Later that year a new era emerged in Auburn history – we became a basketball school. Bruce Pearl led us all on a rollercoaster ride all the way through March of 2019 as students trekked to Minneapolis to see the Tiger’s take the court in the Final Four. I watched history unfold on a laptop screen as I sold steeply priced popsicles in downtown Auburn. As the seconds ticked away in the second half, strangers held their breath alongside me as business fell to a screeching halt. Fans that stayed on the Plains congregated inside and outside bars to celebrate what we thought was our ticket to the national championship; seeing the hordes of people sprint to roll the oaks only to realize what had happened was heart wrenching. Nevertheless, Auburn celebrated and continues to cherish the fact we had made history, but I’ll say it one last time for posterity – Virginia double-dribbled.
Riding high, senior year began. We started our “lasts” and looked ahead eagerly and anxiously at what lay ahead. In November we stormed Pat Dye Field – again. We partied and napped and debated whether going to class was actually worth it; senioritis is a real problem.
Spring brought a new decade and a flurry of feelings that today culminates in the conclusion of our journey. The extraordinary circumstance we now face is difficult to fathom and realize, but though it hurts today to be deprived of closure, the university’s decision to suspend congregations on campus is just.
I did not write this to tell my story, I wrote these words to give myself peace in this unprecedented situation and hopefully articulate what my fellow soon-to-be graduates are feeling. I presume to speak on behalf of many when I say thank you to the professors, advisors and friends that make Auburn special. Through the good times and bad, the Loveliest Village on the Plains has become a temporary home that has aided in molding me into the person I am today and helped define who I want to become.

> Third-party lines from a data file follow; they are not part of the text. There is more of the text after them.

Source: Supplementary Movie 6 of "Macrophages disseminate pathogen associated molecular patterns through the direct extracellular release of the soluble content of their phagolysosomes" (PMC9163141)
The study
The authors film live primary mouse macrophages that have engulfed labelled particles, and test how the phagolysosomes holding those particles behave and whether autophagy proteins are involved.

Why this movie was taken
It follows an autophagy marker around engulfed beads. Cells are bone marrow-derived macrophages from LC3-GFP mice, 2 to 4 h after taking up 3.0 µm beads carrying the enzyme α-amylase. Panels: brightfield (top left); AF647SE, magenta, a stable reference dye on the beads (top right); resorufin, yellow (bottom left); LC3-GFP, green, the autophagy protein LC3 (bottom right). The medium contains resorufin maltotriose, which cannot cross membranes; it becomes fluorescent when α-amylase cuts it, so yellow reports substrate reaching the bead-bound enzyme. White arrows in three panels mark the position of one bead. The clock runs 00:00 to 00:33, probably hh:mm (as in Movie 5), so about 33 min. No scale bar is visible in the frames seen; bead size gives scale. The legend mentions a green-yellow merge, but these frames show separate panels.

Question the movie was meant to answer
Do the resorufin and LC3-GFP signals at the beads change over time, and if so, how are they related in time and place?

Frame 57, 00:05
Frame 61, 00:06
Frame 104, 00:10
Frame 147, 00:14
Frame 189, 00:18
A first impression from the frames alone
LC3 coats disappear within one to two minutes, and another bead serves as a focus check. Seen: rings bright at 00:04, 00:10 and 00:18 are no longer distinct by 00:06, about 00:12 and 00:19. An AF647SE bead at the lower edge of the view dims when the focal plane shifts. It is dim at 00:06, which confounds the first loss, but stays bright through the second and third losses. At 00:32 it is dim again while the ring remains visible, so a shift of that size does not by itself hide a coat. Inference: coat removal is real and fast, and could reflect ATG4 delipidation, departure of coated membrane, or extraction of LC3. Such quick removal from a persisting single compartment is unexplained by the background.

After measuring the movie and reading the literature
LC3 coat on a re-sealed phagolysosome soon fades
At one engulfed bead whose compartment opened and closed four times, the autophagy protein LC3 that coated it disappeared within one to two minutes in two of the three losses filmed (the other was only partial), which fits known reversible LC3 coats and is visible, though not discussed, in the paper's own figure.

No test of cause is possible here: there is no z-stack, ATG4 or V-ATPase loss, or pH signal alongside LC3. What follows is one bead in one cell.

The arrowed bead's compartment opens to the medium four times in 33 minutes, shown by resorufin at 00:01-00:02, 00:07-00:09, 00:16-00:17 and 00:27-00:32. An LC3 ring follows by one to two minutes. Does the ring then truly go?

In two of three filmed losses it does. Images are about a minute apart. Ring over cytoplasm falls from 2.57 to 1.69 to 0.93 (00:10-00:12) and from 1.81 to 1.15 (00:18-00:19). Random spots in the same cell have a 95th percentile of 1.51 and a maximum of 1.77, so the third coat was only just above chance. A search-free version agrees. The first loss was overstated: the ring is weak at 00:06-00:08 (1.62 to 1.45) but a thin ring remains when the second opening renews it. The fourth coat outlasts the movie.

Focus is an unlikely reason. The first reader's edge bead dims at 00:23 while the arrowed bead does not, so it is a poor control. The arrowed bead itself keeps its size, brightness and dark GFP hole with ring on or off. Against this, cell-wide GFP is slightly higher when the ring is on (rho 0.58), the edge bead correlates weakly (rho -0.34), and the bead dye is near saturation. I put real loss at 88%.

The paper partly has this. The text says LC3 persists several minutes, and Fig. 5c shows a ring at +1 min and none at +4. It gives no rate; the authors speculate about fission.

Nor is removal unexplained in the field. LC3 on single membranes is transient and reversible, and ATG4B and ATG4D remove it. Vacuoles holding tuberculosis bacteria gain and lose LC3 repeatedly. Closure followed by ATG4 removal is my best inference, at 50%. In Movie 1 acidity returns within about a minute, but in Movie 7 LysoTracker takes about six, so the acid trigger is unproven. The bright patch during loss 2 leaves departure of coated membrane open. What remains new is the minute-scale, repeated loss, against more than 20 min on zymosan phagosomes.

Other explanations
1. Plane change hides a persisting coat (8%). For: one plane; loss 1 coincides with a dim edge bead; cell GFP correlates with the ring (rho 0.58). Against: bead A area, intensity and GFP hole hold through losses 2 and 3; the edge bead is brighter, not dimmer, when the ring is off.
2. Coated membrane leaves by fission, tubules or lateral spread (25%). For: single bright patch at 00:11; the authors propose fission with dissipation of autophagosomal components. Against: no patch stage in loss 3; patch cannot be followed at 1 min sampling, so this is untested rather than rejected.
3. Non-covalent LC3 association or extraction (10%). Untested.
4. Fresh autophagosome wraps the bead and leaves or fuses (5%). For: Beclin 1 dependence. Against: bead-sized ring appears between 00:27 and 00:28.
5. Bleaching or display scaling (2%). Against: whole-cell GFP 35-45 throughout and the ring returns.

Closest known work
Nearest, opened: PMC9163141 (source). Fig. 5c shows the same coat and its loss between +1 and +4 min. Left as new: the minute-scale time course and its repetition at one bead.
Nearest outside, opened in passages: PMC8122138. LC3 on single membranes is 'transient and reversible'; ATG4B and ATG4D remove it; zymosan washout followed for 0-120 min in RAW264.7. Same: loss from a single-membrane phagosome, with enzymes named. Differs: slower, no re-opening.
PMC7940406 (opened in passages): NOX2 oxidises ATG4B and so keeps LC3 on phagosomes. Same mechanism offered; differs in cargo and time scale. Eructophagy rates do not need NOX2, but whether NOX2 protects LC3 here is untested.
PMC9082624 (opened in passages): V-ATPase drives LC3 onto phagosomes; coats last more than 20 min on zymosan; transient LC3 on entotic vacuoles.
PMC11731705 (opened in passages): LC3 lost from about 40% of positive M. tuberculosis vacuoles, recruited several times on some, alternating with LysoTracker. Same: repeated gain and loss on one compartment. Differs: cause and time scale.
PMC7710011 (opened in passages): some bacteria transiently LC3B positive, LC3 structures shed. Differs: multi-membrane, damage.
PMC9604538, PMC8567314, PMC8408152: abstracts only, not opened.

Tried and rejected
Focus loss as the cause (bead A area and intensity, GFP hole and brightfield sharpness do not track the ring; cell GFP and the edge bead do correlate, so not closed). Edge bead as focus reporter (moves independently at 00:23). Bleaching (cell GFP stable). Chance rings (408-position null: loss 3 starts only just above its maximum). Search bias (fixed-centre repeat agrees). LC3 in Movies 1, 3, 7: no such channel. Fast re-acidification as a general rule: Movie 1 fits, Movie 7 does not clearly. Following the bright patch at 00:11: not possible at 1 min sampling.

These thousand words can only begin to encapsulate the broad experience we have all shared, but I believe it can all be summarized in one notable experience I had. When we jumped over the hedges for the second time, I made my way across the field with somewhat less vigor than before. Among the chaos, a girl I had never seen before looked at me with an expression of unbridled joy and screamed that this experience was “once in a lifetime,” and in that moment I could only think how I had done this before. However, in reflection I understand her elation, because overall we, the spring class of 2020, have experienced more than many alumni could have dreamed. I leave this place with unparalleled memories and a self-actualized sense of closure in knowing that our journey has truly been once in a lifetime.